А я для себя прокомментировала: не поверил Василий Иванович в одаренность сына — пришлось заплатить за это смертью.
— Зачем ты только появился в моей жизни? — возобновил свою беседу с покойным Антон. — Знать, что у тебя отец такое чмо, хуже всякой каторги. Я прекрасно помню тот день, когда мать решила поговорить с моим учителем литературы и пришла в школу. Она узнала тебя сразу, и ради моего будущего ей пришлось открыть то, о чем кроме нее никто не знал, — что я твой сын, а ты — мой отец. Я стоял тогда на лестничной клетке — просто хотел узнать, какие аргументы ты будешь приводить, чтобы объяснить матери тройки, которые ты мне ставил. Ее заявление повергло меня в шок. Но вспомни, что ты ответил ей: «Эта посредственность не может быть моим сыном». Как будто ты плодил исключительно гениев! Как мать ни унижалась, ни умоляла тебя о снисхождении — все без толку. Думаю, то, что она легла в постель с таким моральным уродом, как ты, было главной ошибкой в ее жизни. Конечно, втайне я надеялся, что после сообщения матери ты посмотришь на меня другими глазами, но я ошибся! Все стало еще хуже. Казалось, ты ненавидел меня за одно только мое существование. Хотя в чем я виноват? В тот день, когда ты поставил мне тройку в аттестат, твоя судьба была предопределена. Я шел на золотую медаль и получил бы ее, если бы не ты. Это была моя единственная возможность доказать всем, и себе в том числе, что я чего-то стою. Кроме того, золотая медаль значительно упростила бы поступление в литературный институт, и в отношении тебя все закончилось бы не так трагично.
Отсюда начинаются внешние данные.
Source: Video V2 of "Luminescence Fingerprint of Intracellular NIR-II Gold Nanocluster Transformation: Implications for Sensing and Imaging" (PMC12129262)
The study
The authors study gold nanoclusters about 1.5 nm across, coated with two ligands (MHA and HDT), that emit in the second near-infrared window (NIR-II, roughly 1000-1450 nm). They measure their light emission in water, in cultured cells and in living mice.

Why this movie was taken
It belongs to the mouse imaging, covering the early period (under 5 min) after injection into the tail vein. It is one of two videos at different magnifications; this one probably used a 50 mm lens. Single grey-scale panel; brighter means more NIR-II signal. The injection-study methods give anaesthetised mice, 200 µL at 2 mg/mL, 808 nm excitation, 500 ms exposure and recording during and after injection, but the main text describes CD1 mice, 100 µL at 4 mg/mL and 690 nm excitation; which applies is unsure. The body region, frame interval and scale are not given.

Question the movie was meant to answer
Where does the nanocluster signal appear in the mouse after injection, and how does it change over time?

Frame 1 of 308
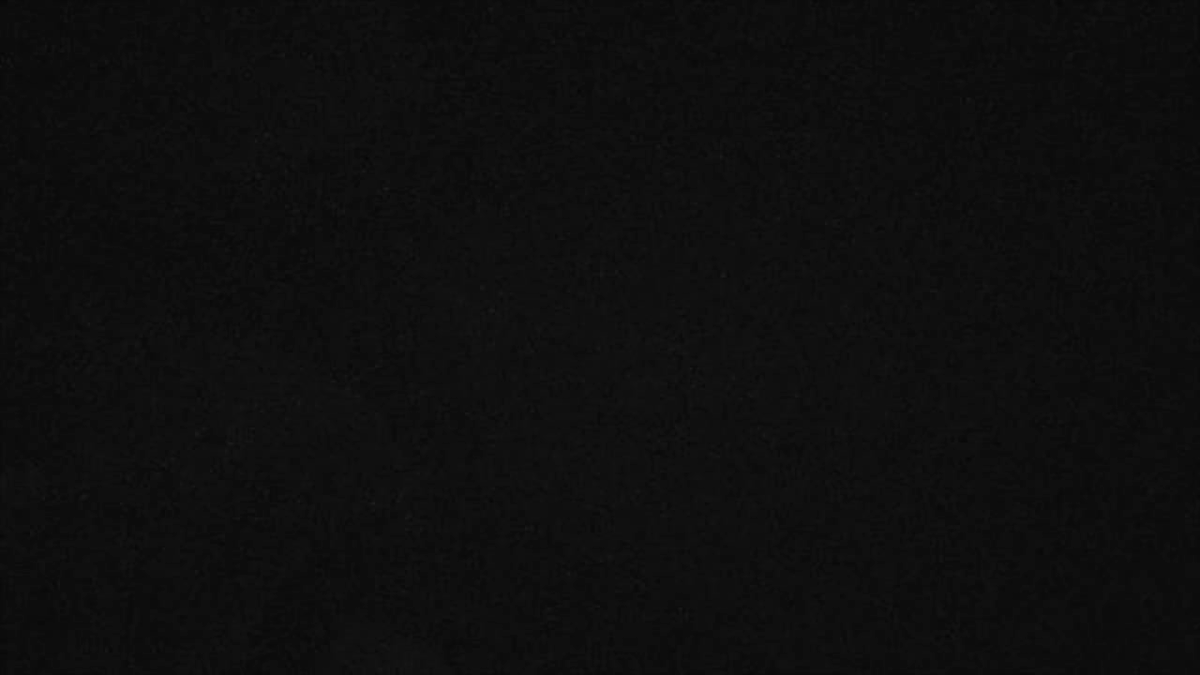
The system is the circulation of an anaesthetised mouse, viewed through intact skin, and the experiment is about to probe how it distributes a bolus of gold nanoclusters. Blood from the tail vein normally drains through the caudal vena cava to the right heart, passes through the lungs, then leaves the left heart through the aorta to every organ, completing a circuit within seconds. The clusters emit in NIR-II, where tissue scatters light less and autofluoresces weakly, so signal should report labelled blood first and organ retention later. In other studies, gold cores this small can pass the kidney's glomerular filter, whereas particles that bind plasma proteins or aggregate tend to be captured by liver macrophages and sinusoidal endothelium. Which route the MHA/HDT coating favours is open here.

At this moment the tissue holds little or no detectable nanocluster: the recorded frame is almost black, and elevenfold brightening brings up only a faint, diffuse glow with a few vaguely brighter patches, and no vessel or organ can be made out. The mouse is probably in its baseline state, before injection or before the bolus arrives. The residual glow is probably weak autofluorescence or leaked excitation light, though a trace of early label cannot be excluded. The body region cannot yet be identified.

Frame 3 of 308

Последние слова Антона можно было принять почти за раскаяние, если бы не насмешливый тон. А следующая фраза оказалась полной неожиданностью.
— Кстати, знаешь, кто явился моим соучастником? Твоя дочь.
Слова Антона повергли меня в замешательство. Не может быть!
— Это она рассказала мне, что ты ездил за грибами к сестре, — рассказывал он, как бы поясняя свое волнение. — Помню твое вытянутое лицо в тот день, когда ты вернулся из деревни. Ты не ожидал меня увидеть. Я тогда попросил почитать книгу Достоевского «Преступление и наказание» — это был одновременно и предлог, чтобы прийти, и намек. Но ты, считавший себя таким умным, не понял намека! А я, стянув для образца один гриб, смеялся над тобой! Книгу я вернул тебе аж через полгода, лишний раз дав повод подумать, какой я тупой и медлительный. Но ты опять ошибся! Я просто ждал, когда не будет дома твоей жены, и, зная, что сушеные грибы висят у тебя на окне, мне ничего не стоило подменить их. Имея столько врагов, папа, нужно было питаться исключительно макаронами.